Myth 4: Newer forms are better. No evidence supports this. Monohydrate remains the benchmark.[1,2]
Myth 5: You have to load. You don't. It's a speed option, not a requirement.[3]
Who Should Be Cautious
For all the clean safety data, "extensively studied in healthy people" isn't the same as "right for everyone." If you have kidney concerns, take medication, are pregnant or breastfeeding, or have any existing health condition, that's a conversation to have with a healthcare professional or pharmacist first — not a decision to make from a blog post.
The Takeaway
Creatine is the exception that proves the rule in supplement science. Most ingredients arrive with an exciting mechanism, a couple of small studies and a lot of hopeful marketing. Creatine arrived in 1832, got studied to death for two centuries, and came out the other side with its central claims intact and a remarkably boring safety profile.
It doesn't do anything magical. It gives your muscles a slightly deeper reserve of instant energy, which lets you work slightly harder, which — over months of actually turning up — adds up. Given how much of this field runs on hope, there's something quietly satisfying about an ingredient whose main selling point is that it's been checked.
References
- Kreider RB, Kalman DS, Antonio J, et al. International Society of Sports Nutrition position stand: safety and efficacy of creatine supplementation in exercise, sport, and medicine. Journal of the International Society of Sports Nutrition. 2017;14:18. Available at: https://www.ncbi.nlm.nih.gov/pmc/articles/PMC5469049/
- Bioavailability, Efficacy, Safety, and Regulatory Status of Creatine and Related Compounds: A Critical Review. Nutrients. 2022. Available at: https://www.ncbi.nlm.nih.gov/pmc/articles/PMC8912867/
- The Safety and Efficacy of Creatine Monohydrate Supplementation: What We Have Learned From the Past 25 Years of Research. Gatorade Sports Science Institute, Sports Science Exchange.

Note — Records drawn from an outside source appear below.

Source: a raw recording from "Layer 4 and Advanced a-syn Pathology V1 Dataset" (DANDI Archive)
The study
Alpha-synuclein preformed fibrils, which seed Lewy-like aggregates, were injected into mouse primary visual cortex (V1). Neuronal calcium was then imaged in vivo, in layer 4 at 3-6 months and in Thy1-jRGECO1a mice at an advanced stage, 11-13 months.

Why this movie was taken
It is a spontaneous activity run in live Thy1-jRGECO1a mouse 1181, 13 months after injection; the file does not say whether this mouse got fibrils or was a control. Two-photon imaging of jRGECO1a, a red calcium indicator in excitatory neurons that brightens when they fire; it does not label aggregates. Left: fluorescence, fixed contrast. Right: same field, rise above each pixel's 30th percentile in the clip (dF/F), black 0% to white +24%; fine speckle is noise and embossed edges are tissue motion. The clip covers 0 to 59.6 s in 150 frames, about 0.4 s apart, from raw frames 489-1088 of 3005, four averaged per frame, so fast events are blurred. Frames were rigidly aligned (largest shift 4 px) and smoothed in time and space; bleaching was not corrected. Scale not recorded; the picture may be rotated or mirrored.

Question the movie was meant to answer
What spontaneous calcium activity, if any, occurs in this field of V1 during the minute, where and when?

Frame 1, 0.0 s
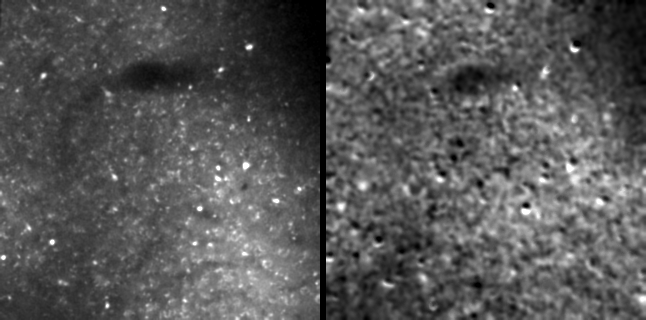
This field is living primary visual cortex, where Thy1-driven jRGECO1a sits in a subset of excitatory neurons. When such a cell fires, voltage-gated channels admit calcium, the indicator brightens within tens of milliseconds, and it dims over the following second or so as calcium is pumped out (in mouse V1 it half-decays in about 0.4 s; PMC4846379). Axons and dendrites too fine to separate add a shared neuropil glow, which follows the summed activity of many cells. In other studies, alpha-synuclein fibrils seed aggregates that disturb synapses (PMC5412764) and raise spontaneous firing (PMC8643497); this run asks what activity arises without stimulation at 13 months, in a mouse whose treatment is unstated.

At the start, the tissue offers diffuse neuropil and scattered compact bright spots, with few recognisable cell bodies. The spots are probably indicator held in lysosomes, which is known for jRGECO1a in these Thy1 lines (PMC6181368), or age-related lipofuscin, or small processes; they cannot be read as aggregates. The elongated dark band is probably a blood vessel blocking light.

The neuropil sits about 11% above its baseline across the field. The vessel and the dim corner look lower only because dim places are damped in dF/F; their own fluorescence is raised as much. A shared calcium rise, unbleached indicator or a focus shift could all look like this. Paired dark-bright edges on the brightest spots show the tissue is displaced. A few spots on the side away from the brightest region lack a dark partner and could be firing, but one moment cannot show it.

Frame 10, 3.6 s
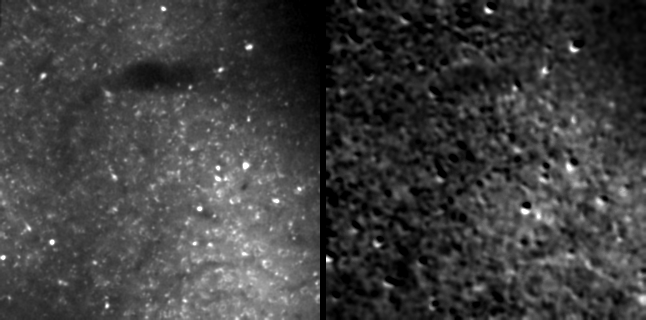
The excitatory network's shared signal rises and falls within seconds: the neuropil dims by 1.6 s, climbs at 2.8 s to a level above the starting one, then falls to its lowest so far by 3.6 s. That rebound rules out bleaching for the fast part of this change. Groups of axons and dendrites are probably raising and clearing calcium together, as in spontaneous cortical activity elsewhere, although small focus shifts could contribute. The drop is uneven: tissue beside and beyond the vessel loses about 8 to 9 points, while the brightest region loses about 5 and stays above baseline.

Against this background, spots lit at the start on the side away from the brightest region are gone by 0.8 s, which fits brief firing. Three small sites in the tissue farthest from the vessel then brighten separately. One is up at 0.8 s and weaker at 1.2 s, a second appears at 1.6 s, and a third at 2.8 to 3.2 s. Their compact shape without paired dark edges fits brief calcium entry, probably in single cell bodies or processes. All are gone by 3.6 s, so firing there looks sparse and not synchronised.

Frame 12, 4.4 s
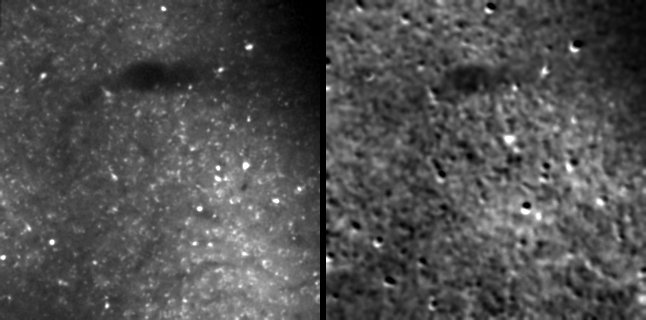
The network's shared calcium signal climbs again, most of it between 4.0 and 4.4 s. Neuropil alongside and beyond the vessel, which had quieted most, now recovers most, while tissue at the edge farthest from the vessel lags and the brightest region, already raised, changes least. A simple gain in illumination would lift the brightest region in proportion to its fluorescence; its small change therefore points to a source in the neuropil. Many axons and dendrites probably took up calcium together as local and long-range inputs became active. The displacement edges stay the same through the rise, so sideways movement explains little of it, though a focus shift remains possible.

One compact site between the vessel and the brightest region brightens sharply at 4.4 s, having been inconspicuous at 4.0 s. It stands about 14% above its surroundings without a matching dark edge, so it is probably calcium entry into one small soma or process during firing. Its decay has yet to be seen.

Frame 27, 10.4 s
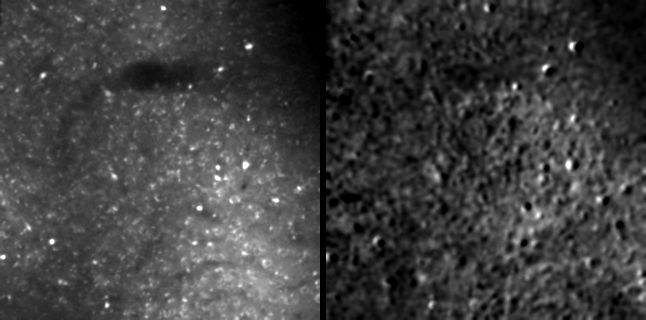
The excitatory network's shared calcium signal pulses twice more and then drains away: after a dip at 5.6 s the neuropil is slightly raised at 6.0 to 6.4 s, dips at 6.8 s, rises more clearly at 7.6 s, and declines to a darker, patchier state by 10.4 s. Tissue on the side away from the brightest region and beyond the vessel quiets most. Fewer axons and dendrites there are probably active by then. The tissue shifts between 4.8 and 5.2 s, reversing the displacement edges, but it is nearly still from 7.2 to 8.4 s, so movement explains little of the 7.6 s pulse.

The compact site that flared at 4.4 s is gone by 5.6 s, which supports a brief firing event. During the weak first pulse, a site beside the vessel lights up at 6.0 s, and three small sites in the dimmer tissue stand out at 6.4 s and fade by 7.2 s. The 7.6 s pulse brings at least three more, one of them up from 7.2 to 8.4 s and nearly gone at 9.6 s, when a close neighbour brightens, then weakens by 10.4 s. These look like single somata or processes firing at different times. Two events do not establish that one drove the other.

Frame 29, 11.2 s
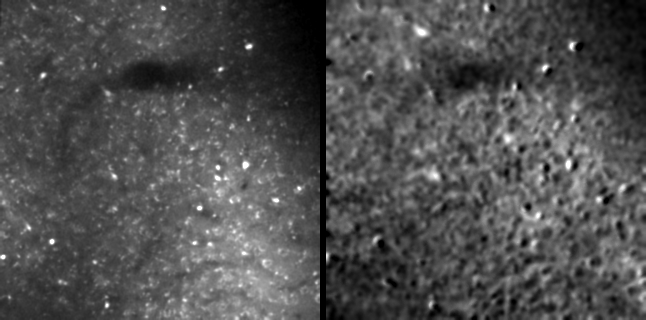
The excitatory network starts another shared calcium rise, this one led by tissue beyond the vessel. Neuropil there has climbed nearly two-thirds of the way by 10.8 s, when the side away from the brightest region has climbed about two-fifths; both rise further by 11.2 s, while the far corner of that side lags and the brightest region changes less. Displacement edges keep the same direction throughout and resting spots stay as sharp, so movement explains little of the rise. Many axons and dendrites are probably being recruited within about a second, although a small focus change is not excluded.

On top of this, one compact, slightly elongated site beyond the vessel appears at 10.8 s and is bright by 11.2 s without a dark partner, probably calcium entering one soma or process as it fires. A weaker neighbour nearer the vessel also rises. So does the site between the vessel and the brightest region that flared at 4.4 s, so the same cell or process is probably firing a second time. This time, local events coincide with the neuropil rise, which suggests shared input but does not prove it.

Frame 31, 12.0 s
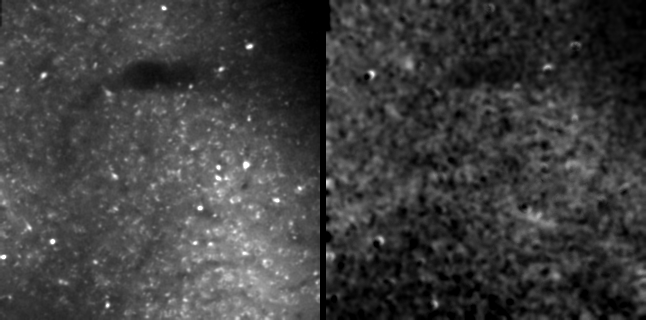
The excitatory network's shared calcium rise ends almost as fast as it began. Neuropil dims modestly by 11.6 s and drops steeply by 12.0 s, most deeply beyond and around the vessel and this time including the brightest region; tissue farthest from the vessel ends lowest on the side away from the brightest region, where the rise had been smallest. The first step occurs while displacement edges stay almost unchanged, so it probably reflects fewer axons and dendrites firing while calcium is pumped out and unbinds from the indicator. The second coincides with those edges turning to a new direction, so a tissue shift, perhaps with a focus change, may exaggerate it.

The local events end on different schedules. The elongated site beyond the vessel is already fading at 11.6 s and gone by 12.0 s, as is the site between the vessel and the brightest region. The neighbour nearer the vessel instead peaks at 11.6 s and lingers faintly, while another compact site farther from the vessel, lit once before at 10.0 s, stays bright at 11.6 s before fading. These staggered decays suggest separate somata or processes firing within one brief network episode, not one uniform brightness change.

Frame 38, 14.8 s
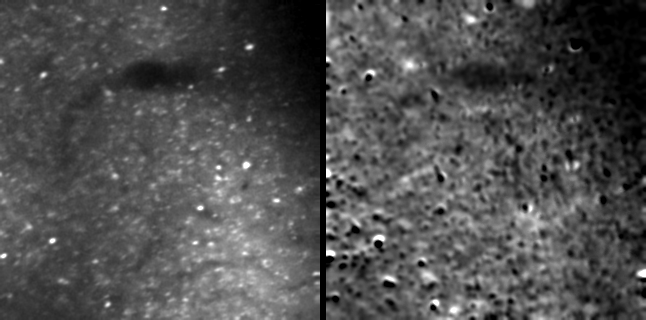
The excitatory network stays fairly quiet for about two seconds, then probably enters another shared calcium rise, mixed with tissue movement. On the side away from the brightest region and beyond the vessel, neuropil is still low at 13.6 s, begins recovering at 14.0 s and rises steeply through 14.4 and 14.8 s, by 7 to 9 points. The brightest region gains only about 2, and the dim corner falls. For the whole field this is no larger than the pulse near 4.8 s. Resting spots also smear and lose about a tenth of their contrast just as the neuropil rises, and the corner of tissue farthest from both the vessel and the brightest region shifts more than the rest. So tissue is moving within the averaged frames or tilting out of focus, and the size of the rise is uncertain. In other studies, body movement and arousal both shift the brain and recruit cortex; that may be happening here, but behaviour is not shown.

One compact site beyond the vessel is faintly up at 14.0 s, before the smearing, and bright by 14.4 s, so calcium entry during firing is likely. A second near the vessel's end brightens by 14.4 s, where one had lit at 11.6 s. A thin, straight process also emerges, either a dendrite or axon filling with calcium or one moving into focus.

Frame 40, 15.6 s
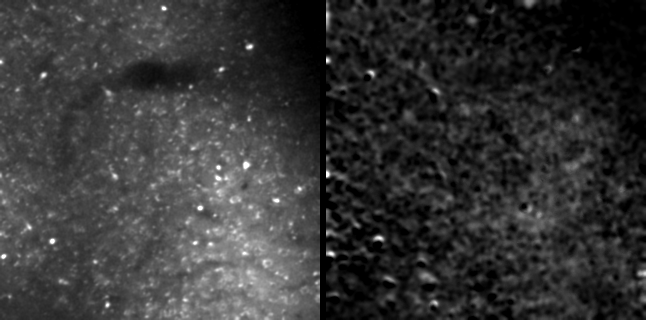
The mixed rise of calcium signal and movement now collapses, probably because firing eases and calcium is cleared while the tissue also returns toward focus. Neuropil dims moderately by 15.2 s, while displacement edges hardly change and spots are still smeared, which favours a real fall in calcium. It then drops steeply by 15.6 s, just as fine spots sharpen and many of their dark holes shrink. So much of that second step, and probably part of the preceding rise, may come from tissue movement. The side away from the brightest region and the tissue beyond the vessel lose about 8 points, the brightest region about half as much, so the decline is uneven and is largest where the rise was largest.

The compact site beyond the vessel weakens at 15.2 s and is gone by 15.6 s, as expected after brief firing. The straight process breaks up and disappears on the same schedule, so calcium clearance and loss of focus remain equally possible. Another thin line near the vessel's end becomes clearer as the neuropil falls; refocusing probably reveals it, so it is not evidence of new firing.

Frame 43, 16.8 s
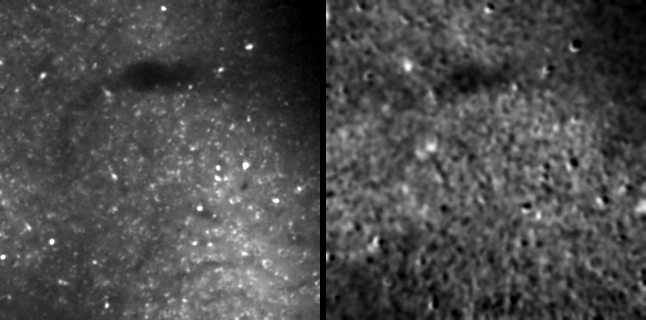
The excitatory network falls briefly to its quietest state so far, then enters the largest shared calcium rise of the minute up to now. By 16.0 s the neuropil is close to baseline, a little higher around the brightest region, and displacement edges have almost vanished while spots are sharp again. A low signal with the tissue well aligned suggests a real lull. Neuropil then recovers by 16.4 s and climbs to about 6 points above the lull by 16.8 s, 8 to 10 points beyond the vessel and on the side away from the brightest region, with the tissue edge farthest from the vessel rising least. Fine spots stay sharp and keep their contrast, unlike at 14.8 s, so neither smearing nor a gain in illumination explains it. Many axons and dendrites are probably active together, though returning displacement edges leave room for some focus change.

Two adjacent compact sites on the near side of the vessel, away from the brightest region, and another beyond its end are faint at 16.4 s and bright by 16.8 s. They probably mark calcium entry into firing somata or processes; the close pair could belong to one cell. The site beyond the vessel's end lies where flares appeared at 11.6 and 14.4 s, so one cell there is probably firing for the third time.

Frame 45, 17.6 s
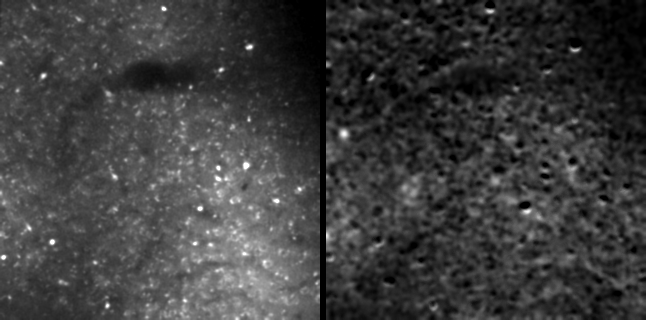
The excitatory network's shared calcium rise ends within about a second, like the earlier pulses, while one probable neuron or process starts firing as the rest quiet. Neuropil dims modestly by 17.2 s, with displacement edges largely unchanged, so reduced firing and calcium clearance probably account for that step. It drops steeply by 17.6 s, most around and beyond the vessel, but the edges turn to a new direction then, so a tissue or focus shift may deepen the fall.

The adjacent pair and the site beyond the vessel's end weaken together by 17.2 s and are gone by 17.6 s, as expected after brief firing. In contrast, a compact site at the field margin away from the brightest region appears at 17.2 s and stands out more at 17.6 s, without a dark partner. Calcium entry there probably outlasts the network pulse. A small bright spot near the former pair broadens into a dim, roughly soma-sized patch, which could be a firing cell or one moving into focus.

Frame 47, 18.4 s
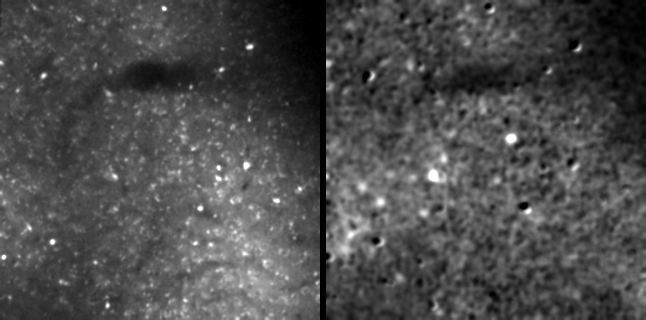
The excitatory network starts another shared calcium rise, this time with a cluster of local events. Neuropil on both sides of the vessel climbs together, a little over half of the way by 18.0 s and the rest by 18.4 s, most on the side away from the brightest region; the corner of that side farthest from the vessel is already at its peak by 18.0 s. Axons and dendrites are probably being recruited within the same second, with no clear spread across the field. Displacement edges rotate over the same interval, so a focus change may contribute.

The margin site fades by 18.0 s and is gone by 18.4 s, as expected when firing stops and calcium is cleared. The soma-sized patch also fails to persist, leaving its identity unresolved. The compact site between the vessel and the brightest region that flared at 4.4 and 11.2 s jumps up again by 18.0 s and stays bright without a dark partner, so one soma or process there is probably firing for the third time. Another intensifies by 18.4 s beside a resting bright spot, at the place lit at 10.0 and 11.6 s; at about 23% above its surroundings it is the strongest flare so far, too large and compact to be displacement alone. Several weaker spots nearby brighten as well, hinting at shared local input.

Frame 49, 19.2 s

Available at: https://www.gssiweb.org/sports-science-exchange/article/the-safety-and-efficacy-of-creatine-monohydrate-supplementation-what-we-have-learned-from-the-past-25-years-of-research
- Antonio J, Candow DG, Forbes SC, et al. Common questions and misconceptions about creatine supplementation: what does the scientific evidence really show? Journal of the International Society of Sports Nutrition. 2021;18:13.
This article is intended for general educational purposes only and does not constitute medical advice. Individual health needs vary; please consult a qualified healthcare professional or pharmacist regarding your own circumstances before starting any new supplement, particularly if you have a health condition, take medication, or are pregnant or breastfeeding.